» **WHAT THE EXERCISE ASKS**:
Report every line below that holds the word "taken".

» **THE INPUT**:

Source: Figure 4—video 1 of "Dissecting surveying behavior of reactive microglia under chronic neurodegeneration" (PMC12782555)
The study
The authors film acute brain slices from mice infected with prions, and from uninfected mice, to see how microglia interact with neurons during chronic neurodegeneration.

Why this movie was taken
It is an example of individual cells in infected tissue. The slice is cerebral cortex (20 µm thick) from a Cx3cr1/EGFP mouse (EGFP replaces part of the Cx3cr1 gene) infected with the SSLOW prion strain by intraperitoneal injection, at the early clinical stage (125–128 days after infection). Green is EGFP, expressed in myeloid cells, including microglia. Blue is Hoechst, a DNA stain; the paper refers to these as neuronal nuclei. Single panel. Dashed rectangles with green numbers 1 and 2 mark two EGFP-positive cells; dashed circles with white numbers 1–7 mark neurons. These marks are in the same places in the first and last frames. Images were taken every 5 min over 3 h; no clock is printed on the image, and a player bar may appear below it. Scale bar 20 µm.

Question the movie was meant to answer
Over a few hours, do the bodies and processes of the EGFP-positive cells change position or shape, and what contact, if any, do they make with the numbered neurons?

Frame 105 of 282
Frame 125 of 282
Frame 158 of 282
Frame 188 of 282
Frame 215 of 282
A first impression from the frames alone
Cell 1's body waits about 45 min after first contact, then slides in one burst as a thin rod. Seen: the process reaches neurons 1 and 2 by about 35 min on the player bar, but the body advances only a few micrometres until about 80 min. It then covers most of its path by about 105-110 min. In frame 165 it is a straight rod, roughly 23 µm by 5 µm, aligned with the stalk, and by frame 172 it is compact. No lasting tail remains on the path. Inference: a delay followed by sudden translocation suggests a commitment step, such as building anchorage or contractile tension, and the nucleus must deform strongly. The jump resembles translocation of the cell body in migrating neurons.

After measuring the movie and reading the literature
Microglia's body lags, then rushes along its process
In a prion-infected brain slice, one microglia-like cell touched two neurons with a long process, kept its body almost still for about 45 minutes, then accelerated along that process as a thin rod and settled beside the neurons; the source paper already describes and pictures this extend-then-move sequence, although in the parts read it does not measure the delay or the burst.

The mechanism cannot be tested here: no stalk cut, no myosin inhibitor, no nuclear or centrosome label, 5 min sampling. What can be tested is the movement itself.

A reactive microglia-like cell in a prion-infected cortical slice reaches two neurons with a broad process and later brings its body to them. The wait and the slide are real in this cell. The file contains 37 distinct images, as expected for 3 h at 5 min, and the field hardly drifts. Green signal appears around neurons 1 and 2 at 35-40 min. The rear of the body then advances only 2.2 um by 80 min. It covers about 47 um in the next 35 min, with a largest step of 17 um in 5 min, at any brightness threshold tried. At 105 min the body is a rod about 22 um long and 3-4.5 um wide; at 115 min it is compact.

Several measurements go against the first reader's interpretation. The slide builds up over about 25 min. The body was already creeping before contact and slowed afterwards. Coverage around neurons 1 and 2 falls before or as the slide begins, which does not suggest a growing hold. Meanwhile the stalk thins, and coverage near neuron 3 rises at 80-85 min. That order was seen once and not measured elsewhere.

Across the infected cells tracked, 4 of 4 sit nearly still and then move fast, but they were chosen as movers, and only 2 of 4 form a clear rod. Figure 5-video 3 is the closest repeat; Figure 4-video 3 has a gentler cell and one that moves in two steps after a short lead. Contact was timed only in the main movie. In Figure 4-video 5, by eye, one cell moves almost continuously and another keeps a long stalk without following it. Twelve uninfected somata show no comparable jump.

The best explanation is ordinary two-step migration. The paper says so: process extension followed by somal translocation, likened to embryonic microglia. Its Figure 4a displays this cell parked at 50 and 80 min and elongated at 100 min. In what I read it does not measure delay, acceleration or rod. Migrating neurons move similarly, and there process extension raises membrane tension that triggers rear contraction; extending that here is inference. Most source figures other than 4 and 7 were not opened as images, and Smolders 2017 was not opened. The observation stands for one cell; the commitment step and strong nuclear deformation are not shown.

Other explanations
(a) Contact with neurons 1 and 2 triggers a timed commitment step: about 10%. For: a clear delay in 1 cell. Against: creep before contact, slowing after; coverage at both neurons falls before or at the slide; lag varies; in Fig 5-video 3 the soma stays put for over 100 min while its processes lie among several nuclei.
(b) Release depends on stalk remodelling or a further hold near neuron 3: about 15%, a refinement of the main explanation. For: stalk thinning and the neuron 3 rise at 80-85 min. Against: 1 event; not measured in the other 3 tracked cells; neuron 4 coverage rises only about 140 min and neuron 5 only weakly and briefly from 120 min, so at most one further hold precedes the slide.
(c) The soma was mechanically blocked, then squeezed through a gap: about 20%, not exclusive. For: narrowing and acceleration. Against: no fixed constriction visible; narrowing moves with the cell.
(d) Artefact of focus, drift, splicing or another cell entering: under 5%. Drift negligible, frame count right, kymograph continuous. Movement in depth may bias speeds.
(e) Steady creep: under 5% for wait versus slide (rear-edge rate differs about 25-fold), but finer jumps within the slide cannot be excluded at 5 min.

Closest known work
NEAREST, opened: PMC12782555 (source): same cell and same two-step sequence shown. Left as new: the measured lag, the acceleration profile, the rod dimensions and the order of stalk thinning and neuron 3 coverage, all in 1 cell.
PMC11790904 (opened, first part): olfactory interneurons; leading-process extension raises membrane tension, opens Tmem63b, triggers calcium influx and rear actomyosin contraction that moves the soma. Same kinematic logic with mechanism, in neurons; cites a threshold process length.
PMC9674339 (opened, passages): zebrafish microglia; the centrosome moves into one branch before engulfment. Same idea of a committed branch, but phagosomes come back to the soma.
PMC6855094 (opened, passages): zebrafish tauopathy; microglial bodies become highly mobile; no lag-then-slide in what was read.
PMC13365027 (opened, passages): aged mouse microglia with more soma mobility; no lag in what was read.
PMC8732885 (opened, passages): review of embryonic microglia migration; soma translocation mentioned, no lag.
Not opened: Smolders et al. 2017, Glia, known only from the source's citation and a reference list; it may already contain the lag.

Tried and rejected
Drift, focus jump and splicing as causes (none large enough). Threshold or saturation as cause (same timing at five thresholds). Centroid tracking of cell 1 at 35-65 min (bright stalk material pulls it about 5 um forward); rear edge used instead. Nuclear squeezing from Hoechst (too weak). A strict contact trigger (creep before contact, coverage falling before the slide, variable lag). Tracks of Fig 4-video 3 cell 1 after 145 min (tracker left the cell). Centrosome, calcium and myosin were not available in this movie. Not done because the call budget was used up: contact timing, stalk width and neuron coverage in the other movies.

» **EXERCISE SOLUTION**:
Why this movie was taken
It is an example of individual cells in infected tissue. The slice is cerebral cortex (20 µm thick) from a Cx3cr1/EGFP mouse (EGFP replaces part of the Cx3cr1 gene) infected with the SSLOW prion strain by intraperitoneal injection, at the early clinical stage (125–128 days after infection). Green is EGFP, expressed in myeloid cells, including microglia. Blue is Hoechst, a DNA stain; the paper refers to these as neuronal nuclei. Single panel. Dashed rectangles with green numbers 1 and 2 mark two EGFP-positive cells; dashed circles with white numbers 1–7 mark neurons. These marks are in the same places in the first and last frames. Images were taken every 5 min over 3 h; no clock is printed on the image, and a player bar may appear below it. Scale bar 20 µm.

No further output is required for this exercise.